--- Data in this exercise ---
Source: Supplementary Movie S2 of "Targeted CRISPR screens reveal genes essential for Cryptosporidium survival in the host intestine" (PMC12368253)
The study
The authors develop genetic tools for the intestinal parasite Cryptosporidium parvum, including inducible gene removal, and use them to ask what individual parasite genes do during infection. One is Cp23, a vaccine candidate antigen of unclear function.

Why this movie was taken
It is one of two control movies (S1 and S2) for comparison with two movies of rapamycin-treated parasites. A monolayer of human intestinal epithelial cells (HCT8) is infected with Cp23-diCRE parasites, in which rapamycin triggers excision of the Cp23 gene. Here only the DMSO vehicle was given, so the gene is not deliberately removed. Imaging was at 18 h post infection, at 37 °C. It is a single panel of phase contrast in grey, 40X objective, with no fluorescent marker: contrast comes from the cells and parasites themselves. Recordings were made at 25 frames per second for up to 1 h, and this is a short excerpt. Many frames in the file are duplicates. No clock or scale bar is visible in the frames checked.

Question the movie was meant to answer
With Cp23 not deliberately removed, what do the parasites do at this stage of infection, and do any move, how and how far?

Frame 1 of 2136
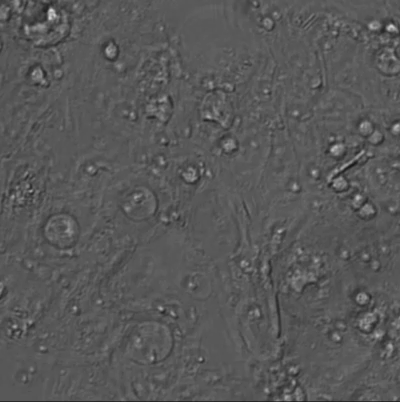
The system is a human intestinal epithelial monolayer carrying *Cryptosporidium parvum* in its asexual cycle. From other work, an invading parasite settles at the host cell's apical surface, wrapped in host membrane but outside the cytoplasm. It rounds up into a trophozoite, then a meront that divides its nuclei and forms eight merozoites, on average 12.6 h after invasion [PMC9015140]. These break out, glide on an actin-myosin motor coupled to secreted adhesins, and invade new cells. Cp23 is an antigen of sporozoites that is shed as they glide [PMC6938969], so a role in motility or egress is plausible. With vehicle only, this culture should retain Cp23 and provide the baseline for both.

At 18 h the first meronts may already have burst, so mature meronts and free merozoites can coexist. Compact, refractile bodies dot the monolayer singly and in small clusters. They are probably intracellular parasites, although without a marker some could be host vesicles or debris. Several have lumpy interiors, including one near the centre with small bodies beside it, consistent with merozoites forming. A slender, bent body beside the large refractile mass in the corner has the shape of an already free merozoite. Larger thin-rimmed discs with inner granules are more likely host nuclei with nucleoli, or vacuoles. One still frame cannot show whether any parasite is moving.

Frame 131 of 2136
---
The preceding entries should be duplicated word for word; no picture belongs in the copy.

* _Result_
Source: Supplementary Movie S2 of "Targeted CRISPR screens reveal genes essential for Cryptosporidium survival in the host intestine" (PMC12368253)
The study
The authors develop genetic tools for the intestinal parasite Cryptosporidium parvum, including inducible gene removal, and use them to ask what individual parasite genes do during infection. One is Cp23, a vaccine candidate antigen of unclear function.

Why this movie was taken
It is one of two control movies (S1 and S2) for comparison with two movies of rapamycin-treated parasites. A monolayer of human intestinal epithelial cells (HCT8) is infected with Cp23-diCRE parasites, in which rapamycin triggers excision of the Cp23 gene. Here only the DMSO vehicle was given, so the gene is not deliberately removed. Imaging was at 18 h post infection, at 37 °C. It is a single panel of phase contrast in grey, 40X objective, with no fluorescent marker: contrast comes from the cells and parasites themselves. Recordings were made at 25 frames per second for up to 1 h, and this is a short excerpt. Many frames in the file are duplicates. No clock or scale bar is visible in the frames checked.

Question the movie was meant to answer
With Cp23 not deliberately removed, what do the parasites do at this stage of infection, and do any move, how and how far?

Frame 1 of 2136
The system is a human intestinal epithelial monolayer carrying *Cryptosporidium parvum* in its asexual cycle. From other work, an invading parasite settles at the host cell's apical surface, wrapped in host membrane but outside the cytoplasm. It rounds up into a trophozoite, then a meront that divides its nuclei and forms eight merozoites, on average 12.6 h after invasion [PMC9015140]. These break out, glide on an actin-myosin motor coupled to secreted adhesins, and invade new cells. Cp23 is an antigen of sporozoites that is shed as they glide [PMC6938969], so a role in motility or egress is plausible. With vehicle only, this culture should retain Cp23 and provide the baseline for both.

At 18 h the first meronts may already have burst, so mature meronts and free merozoites can coexist. Compact, refractile bodies dot the monolayer singly and in small clusters. They are probably intracellular parasites, although without a marker some could be host vesicles or debris. Several have lumpy interiors, including one near the centre with small bodies beside it, consistent with merozoites forming. A slender, bent body beside the large refractile mass in the corner has the shape of an already free merozoite. Larger thin-rimmed discs with inner granules are more likely host nuclei with nucleoli, or vacuoles. One still frame cannot show whether any parasite is moving.

Frame 131 of 2136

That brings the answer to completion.